First Movement: “He protested all his life long”
The first movement of “Mrs. Meyers” is a quatrain stanza and has Mrs. Meyer speaking directly about her husband. Without identifying him by name, she simply begins, “He protested all his life long.” And the reader will remember that he did, indeed; his little drama’s raison d’être is to expound on the grounds for his complaint.
Mrs. Meyers reports more specifically about her husband’s protest: “the newspapers lied about him villainously.” Of course, neither the doctor nor his wife offer any details regarding those reports. But her husband always contended that he was only trying to help Minerva Jones, the pregnant poetess, by aborting her baby.
Second Movement: “Poor soul so sunk in sin he could not see”
After explaining Doctor Meyers’ position on his situation, Mrs. Meyers reveals her philosophical, religious view of his problem: she believes that he committed a crime by murdering that unborn child, and despite her sorrow and sympathy for him, she knows that those who commit such atrocities must be held accountable for breaking “the law human and divine.”
She calls him a “poor soul,” for he was obviously blind to his grave error.
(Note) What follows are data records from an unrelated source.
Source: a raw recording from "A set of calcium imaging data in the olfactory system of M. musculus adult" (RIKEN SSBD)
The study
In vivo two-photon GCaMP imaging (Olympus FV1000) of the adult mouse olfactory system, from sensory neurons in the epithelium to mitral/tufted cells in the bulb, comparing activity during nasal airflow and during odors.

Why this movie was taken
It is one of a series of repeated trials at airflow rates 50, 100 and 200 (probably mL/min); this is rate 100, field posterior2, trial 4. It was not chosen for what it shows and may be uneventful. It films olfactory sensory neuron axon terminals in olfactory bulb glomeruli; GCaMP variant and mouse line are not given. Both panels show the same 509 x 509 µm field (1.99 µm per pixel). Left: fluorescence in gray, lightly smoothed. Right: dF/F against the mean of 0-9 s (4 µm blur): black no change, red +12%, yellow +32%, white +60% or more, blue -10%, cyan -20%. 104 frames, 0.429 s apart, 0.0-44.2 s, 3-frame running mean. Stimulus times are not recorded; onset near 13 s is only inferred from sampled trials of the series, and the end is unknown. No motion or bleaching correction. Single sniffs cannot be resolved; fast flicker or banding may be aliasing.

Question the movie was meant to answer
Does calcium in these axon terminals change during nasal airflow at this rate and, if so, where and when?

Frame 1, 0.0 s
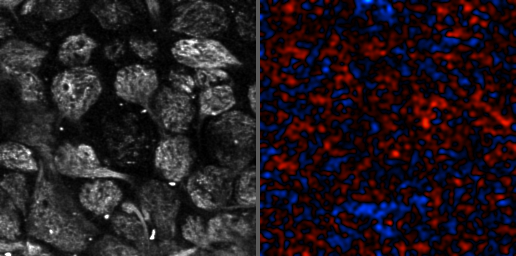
Olfactory sensory neurons send their axons from the nasal epithelium to the bulb, where axons sharing an odorant receptor converge into glomeruli. The GCaMP-filled terminals form the rounded, textured territories here, mostly 60-100 µm across. Tapering strands entering some of them are probably axon bundles, while the dark gaps likely hold periglomerular cell bodies, vessels and other unlabelled tissue.

When spikes reach these terminals, voltage-gated calcium channels open, and the calcium both brightens GCaMP and drives glutamate release onto mitral, tufted and periglomerular cells. Local interneurons can restrain that entry through presynaptic GABA-B and D2 receptors. From other work, many sensory neurons also respond to airflow pressure through their odorant-receptor cAMP cascade, so airflow alone could activate some glomeruli; this trial tests which ones, and when.

For now the terminals appear to be at rest. Differences in raw brightness between glomeruli may reflect GCaMP expression, axon density or resting calcium, so they do not rank activity. The dF/F changes are weak, mixed in sign and mostly finer than a glomerulus, as expected from noise. A patch slightly below baseline among the lower-middle glomeruli could be a small spontaneous calcium fluctuation or slight tissue movement; one frame cannot separate them.

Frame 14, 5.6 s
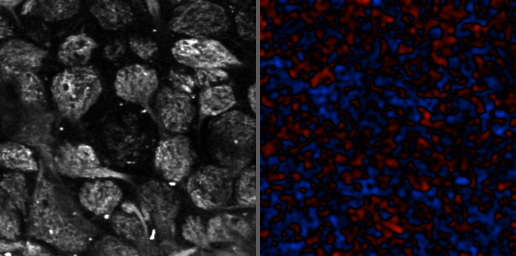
The sensory axon terminals stay at rest: no glomerulus holds a calcium rise or fall across these 5.6 s. The weak dF/F changes reverse sign within about a second and cross glomerular borders and the gaps between them. Input through one odorant receptor should instead lift a whole glomerulus together, because its axons converge there.

The dip among the lower glomeruli had largely gone by 0.9 s and did not return as a coherent patch. It spread sideways over several glomeruli, so brief tissue movement or scan noise is more likely than calcium leaving one set of terminals. The similar faint dip now crossing the upper-middle glomeruli deserves the same caution.

Rest here does not mean silence. In other work, sensory neurons fire spontaneously at low rates, driven partly by basal receptor activity. Unsynchronised spikes across thousands of axons would average into a steady glomerular calcium level, and because these frames help set the baseline, dF/F would hide it.

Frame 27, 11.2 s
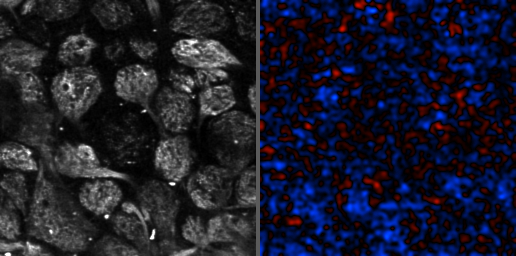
The sensory axon terminals still show no calcium rise that fills a glomerulus, so nothing here suggests synchronised receptor input before the inferred airflow onset. Weak gains among the lower glomeruli around 8.6-9.4 s gave way to a dip by 11.2 s. That dip covers several glomeruli and the tissue between them, so a slight focus shift, perhaps from breathing or pulse, fits better than terminals with different receptors losing calcium together.

One candidate is more local: a glomerulus right of centre, just below the small bright cluster, stayed patchily below baseline from about 7.3 to 10.3 s, then broke into mixed signs. A dip this lasting and roughly territory-sized is harder to dismiss as scan noise. It could reflect a lull in spontaneous firing or stronger presynaptic inhibition, but it is faint and incomplete, and local tissue movement could mimic it. The glomeruli otherwise keep their shape and texture, so there was no large displacement.

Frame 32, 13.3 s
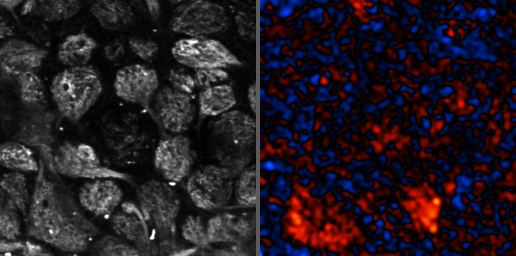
Sensory axon terminals in at least two glomeruli are now taking up calcium together, the first coherent input of the trial. Between 12.9 and 13.3 s, mean dF/F steps from slightly below baseline to about 5% across the large tapering glomerulus at lower left and about 9% in another at lower right of centre. The large, very dim central glomerulus starts in the same frame, at about 4%. The bright round glomerulus between the two responders stays mixed, and the tissue has not shifted measurably, so terminals filling with calcium fit better than movement.

The timing matches the inferred airflow onset. Probably, flow excites the sensory neurons feeding these glomeruli, through pressure on receptor-bearing cilia or trace odor in the air, and their near-synchronous spikes open presynaptic calcium channels. The selectivity suggests that receptor identity matters; in other work about half of glomeruli respond to airflow, with amplitudes that differ between them (PMC13116878). Detector offset left in the ratio makes rises in dim terminals look smaller than they are, so strength cannot be ranked against brighter neighbours. Three-frame averaging blurs the onset by about a frame and may understate this first step.

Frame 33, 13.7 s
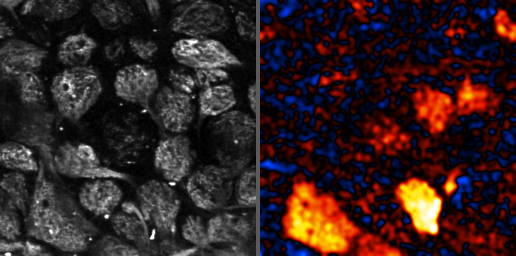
Input is now surging into the first two glomeruli and reaching several more. In 0.4 s mean dF/F in the lower-right responder climbs from about 9% to 43%, and in the tapering lower-left one from about 5% to 24%. Calcium now fills their outlines and stops sharply at the borders, as expected if the axons converging there fire together. A small hole in the lower-left glomerulus stays flat, probably a vessel or unlabelled cell body.

Terminals in two glomeruli right of centre rise about 15%, including the one with the earlier faint dip, as do those at the top-right corner and, more weakly, at the bottom edge. The dim central glomerulus reaches about 7% over much of its territory, an understated value because detector offset dilutes so dim a signal. Its neurons are therefore recruited with the first group, not later.

Many glomeruli, including the bright lens-shaped one, stay near baseline, so the input is selective. A thin crescent at the edge of the round lower-right glomerulus rises about 20% in step with the responders. The tissue has moved less than 0.1 µm by now, so this is more likely a sliver of responding axons than movement.

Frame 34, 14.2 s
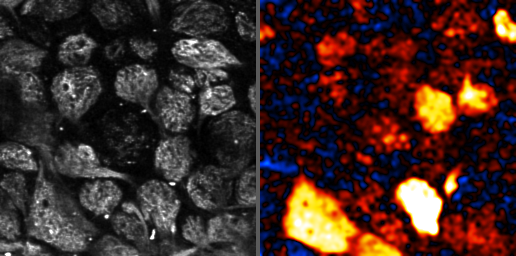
Airflow-timed input keeps building in the glomeruli already responding and begins to recruit weaker ones. Terminals in the lower-right responder now exceed the 60% display ceiling almost throughout, so further calcium gains there are hidden in dF/F. The tapering lower-left glomerulus averages about 45%, and the two right of centre rise from about 15% to 35-40%. The first responders have climbed since about 12.9 s, longer than frame averaging alone would stretch a single step. Probably, continued spiking adds presynaptic calcium faster than pumps clear it, with GCaMP's own kinetics smoothing the rise.

A small round glomerulus at upper left now rises about 10% across its outline, having shown almost nothing at 13.7 s, and a large dim one at upper right and a fan-shaped one at lower right gain about 5%. Their neurons may be less sensitive, or their patch of epithelium reached later by the flow. The dim central glomerulus slows near 9%, although it began with the first responders, so its drive may already be weakening. The bright lens-shaped glomerulus remains near baseline, so recruitment is still selective.

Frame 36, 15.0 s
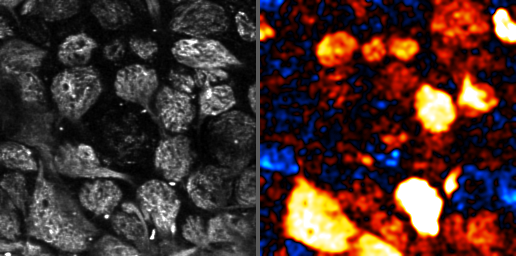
Airflow-linked input is spreading to a later set of sensory axons just as the fastest responses peak. Terminals in two small upper glomeruli, only beginning to rise at 14.2 s, fill with calcium within about 0.8 s, to roughly 17% and 27%, beside the small upper-left one at about 20%. Starting about 0.9 s after the first responders, these neurons probably have higher thresholds or reach the flow later. The right-of-centre glomeruli approach 55%, but the tapering lower-left one topped out near 55% at 14.6 s and has begun to slip, perhaps as calcium clearance or presynaptic inhibition catches up with entry. The dim central glomerulus is already falling, from about 9% to 6%. The same brief pulse recurs in sibling trials, so these axons probably give a short onset response rather than noise.

Calcium is starting to fall elsewhere: the left-edge glomerulus and the one at the lower-right edge have slipped to about 6-7% below baseline, deepening over three frames. Reduced tonic firing or GABA-B/D2 inhibition could lower presynaptic calcium, though a focus shift remains possible.

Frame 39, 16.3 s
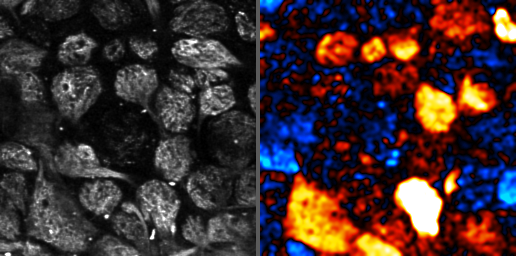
Sensory input has passed its peak in the early responders while the later ones still gain. Over these 1.3 s, mean dF/F in the tapering lower-left terminals falls from about 52% to 28%, and the two glomeruli right of centre fade from about 55% to 36% and 42%. The middle and rightmost small upper glomeruli instead climb to about 23% and 34%, so bleaching or a uniform loss of drive does not fit easily. Probably, calcium-dependent adaptation in the cilia or presynaptic inhibition has reduced entry below clearance in the early group. The lower-right responder stays above the dF/F ceiling, but its unclipped fluorescence crested near 15.2 s and has lost roughly a tenth of its gain, so its terminals are past their calcium peak too. The dim central glomerulus is back at or just below baseline, ending a response of about two seconds.

The left-edge glomerulus falls further, to about 12% below baseline, and one at the lower-right edge to about 15%. The left one's dip ends at its own border, which strengthens the case for a real calcium fall: airflow may quiet its tonic firing, perhaps by removing ambient odor, or terminals may be inhibited. A weaker dip above it fills dim, poorly resolved tissue, so a focus shift remains possible there.

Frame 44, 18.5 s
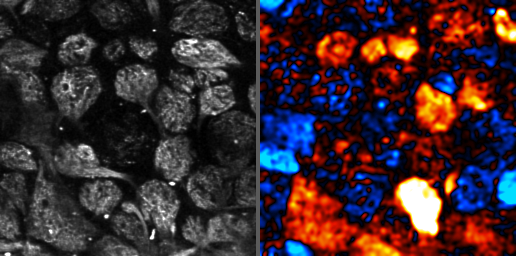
Sensory input is adapting at different rates across glomeruli, while calcium sinks below baseline in more of them. Over 2.2 s, mean dF/F in the tapering lower-left terminals falls from about 28% to 13%, and both glomeruli right of centre drop to about 22-25%. The rightmost small upper glomerulus still creeps up, to about 38%, so the airflow drive probably has not simply ended. A gradual fall suggests that ciliary adaptation or presynaptic inhibition is reducing spike-driven entry. The lower-right responder remains above the dF/F ceiling, but its fluorescence has now lost nearly a third of its gain.

The left-edge terminals level off about 15% below baseline, and the dip above them strengthens behind a clearer border, making a focus shift less likely there. A small glomerulus in the bright cluster falls to about -7 to -10% directly beside a still-active neighbour, and the round lower-right one dips by about 5%. Such opposite signs argue against global bleaching. Lost tonic firing or GABA-B/D2 inhibition recruited by active neighbours could explain them. Tissue has slid about 0.4 µm since the onset, enough to band sharp edges but too little to darken whole territories; the faintest dips, including one beside the tapering glomerulus, could still be drift or bleaching.

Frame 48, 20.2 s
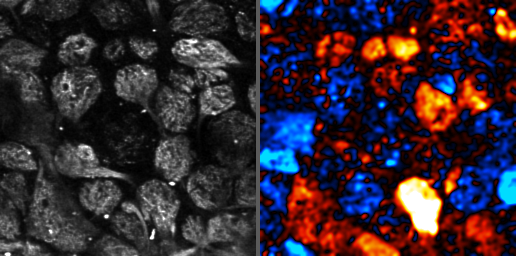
Sensory input keeps adapting in the early responders, and one more set of terminals is losing calcium as a unit. Over 1.7 s mean dF/F in the tapering lower-left terminals slips from about 13% to 7%, and the larger glomerulus right of centre eases to about 19%. The lower-right responder dips under the dF/F ceiling along its upper part, in line with its unclipped fluorescence, which now keeps only about 60% of its peak gain. The rightmost small upper glomerulus still holds near 36% while the small upper-left one breaks up near 9%, so even these later-recruited neurons probably adapt at different rates under continuing drive.

The round glomerulus beside the tapering one, patchy at 18.5 s, now sits about 7% below baseline across most of its outline. That territorial shape weakens my drift or bleaching reading and favours reduced tonic firing or presynaptic inhibition, although slow bleaching could contribute. The left-edge dip has levelled off near -15%, as if entry and clearance had reached a new, lower balance, while the territory above it is still sinking, to about -12%.

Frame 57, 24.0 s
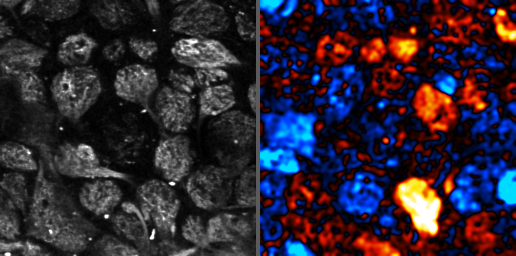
Sensory input first settled into a near-plateau, then dropped in the early responders almost at once. From 20.2 to 23.2 s, the larger glomerulus right of centre held near 20% and the tapering lower-left terminals near 6-7%, so adaptation had largely slowed. By 24.0 s, within about 0.8 s, the first falls to about 14% and the second to about 2%, in fragments; the other glomerulus right of centre drops from about 21% to 12%. The lower-right responder falls below the display ceiling over most of its area, to roughly 35-60%.

The small upper glomeruli have barely reacted: the rightmost, sliding slowly since about 21 s, holds near 28% and the middle one near 14%. Probably the shared drive is ending: as airflow-evoked spiking falls, pumps and exchangers clear presynaptic calcium, more slowly in the late group. Sibling trials at all three airflow rates drop at about this time, so a fixed end to the flow near 23.5 s fits better than chance adaptation or a focus shift.

The left-edge terminals stay near -15%, and the round glomerulus beside the tapering one fills in near -8%. If flow has stopped, their tonic firing or release from inhibition has not yet recovered; slow bleaching may contribute.

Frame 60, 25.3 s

He spent his lifetime trying to justify his complicity in committing a sin that in no way can be justified.
Third Movement: “And then one night, Minerva, the poetess”
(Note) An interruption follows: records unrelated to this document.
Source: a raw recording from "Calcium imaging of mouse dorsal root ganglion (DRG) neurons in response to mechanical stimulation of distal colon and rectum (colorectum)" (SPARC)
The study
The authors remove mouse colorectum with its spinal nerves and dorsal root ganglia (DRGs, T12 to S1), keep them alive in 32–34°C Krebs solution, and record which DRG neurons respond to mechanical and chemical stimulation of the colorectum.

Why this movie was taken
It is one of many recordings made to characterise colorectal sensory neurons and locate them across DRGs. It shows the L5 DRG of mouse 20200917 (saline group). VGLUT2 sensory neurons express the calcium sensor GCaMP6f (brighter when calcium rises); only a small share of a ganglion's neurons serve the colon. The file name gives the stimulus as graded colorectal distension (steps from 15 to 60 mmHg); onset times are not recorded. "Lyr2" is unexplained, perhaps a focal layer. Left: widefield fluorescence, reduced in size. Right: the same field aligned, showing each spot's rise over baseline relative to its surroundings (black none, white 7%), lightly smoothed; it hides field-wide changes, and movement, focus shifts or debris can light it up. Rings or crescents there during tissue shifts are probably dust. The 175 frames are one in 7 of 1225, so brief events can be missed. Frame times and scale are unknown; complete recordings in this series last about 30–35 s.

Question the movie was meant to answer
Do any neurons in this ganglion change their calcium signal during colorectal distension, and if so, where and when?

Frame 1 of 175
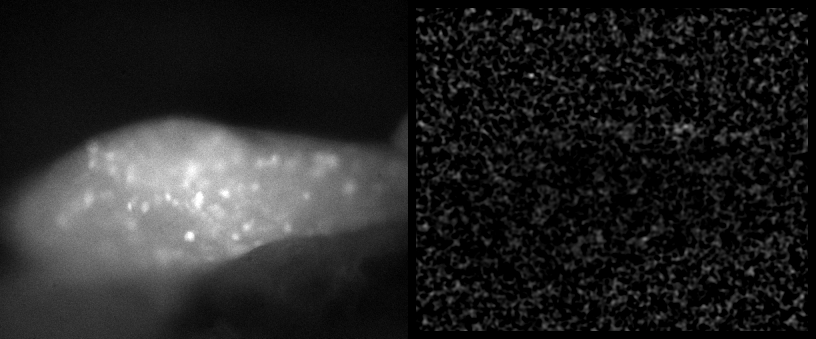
The L5 dorsal root ganglion holds the cell bodies of sensory neurons, each with one axon that splits, sending one branch to the periphery and the other to the spinal cord. In colorectal afferents, stretch of the gut wall opens mechanically gated channels in the endings and triggers spikes. When these spikes invade the soma, voltage-gated calcium channels open, and GCaMP6f in the VGLUT2 neurons brightens. In other work, the indicator rises within tens to hundreds of milliseconds and decays more slowly, so a firing afferent should stand out as a soma-sized flash. Stepped distension tests which neurons are coupled to the colon and, potentially, how much pressure each needs; in mice, L5 usually supplies few colonic afferents, so few or no responders would be unsurprising.

For now the ganglion appears to be at rest. Several dozen somata stand out from a diffuse glow of deeper, out-of-focus neurons, but their steady brightness probably reflects differences in sensor expression, resting calcium and depth, and doesn't show firing. The relative-change map contains mostly noise, and no soma rises clearly above it. One faint patch lies along the ganglion's upper margin, where slight tissue movement is likelier than a neuron responding.

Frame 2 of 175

Finally, Mrs. Meyers offers a piece of advice to the “passers by” who might be listening to her account. She tells them that if they would live a tranquil and peaceful life, they must “Love God and keep his commandments.”
She calls her advice “an ancient admonition,” which gives its import the weight of truth. She had lived with a man who was basically a good soul but who allowed his good judgment to be averted in order to appease a foolish woman. She has seen the sorrow that results from failing to follow the ancient law of karma, of reaping and sowing.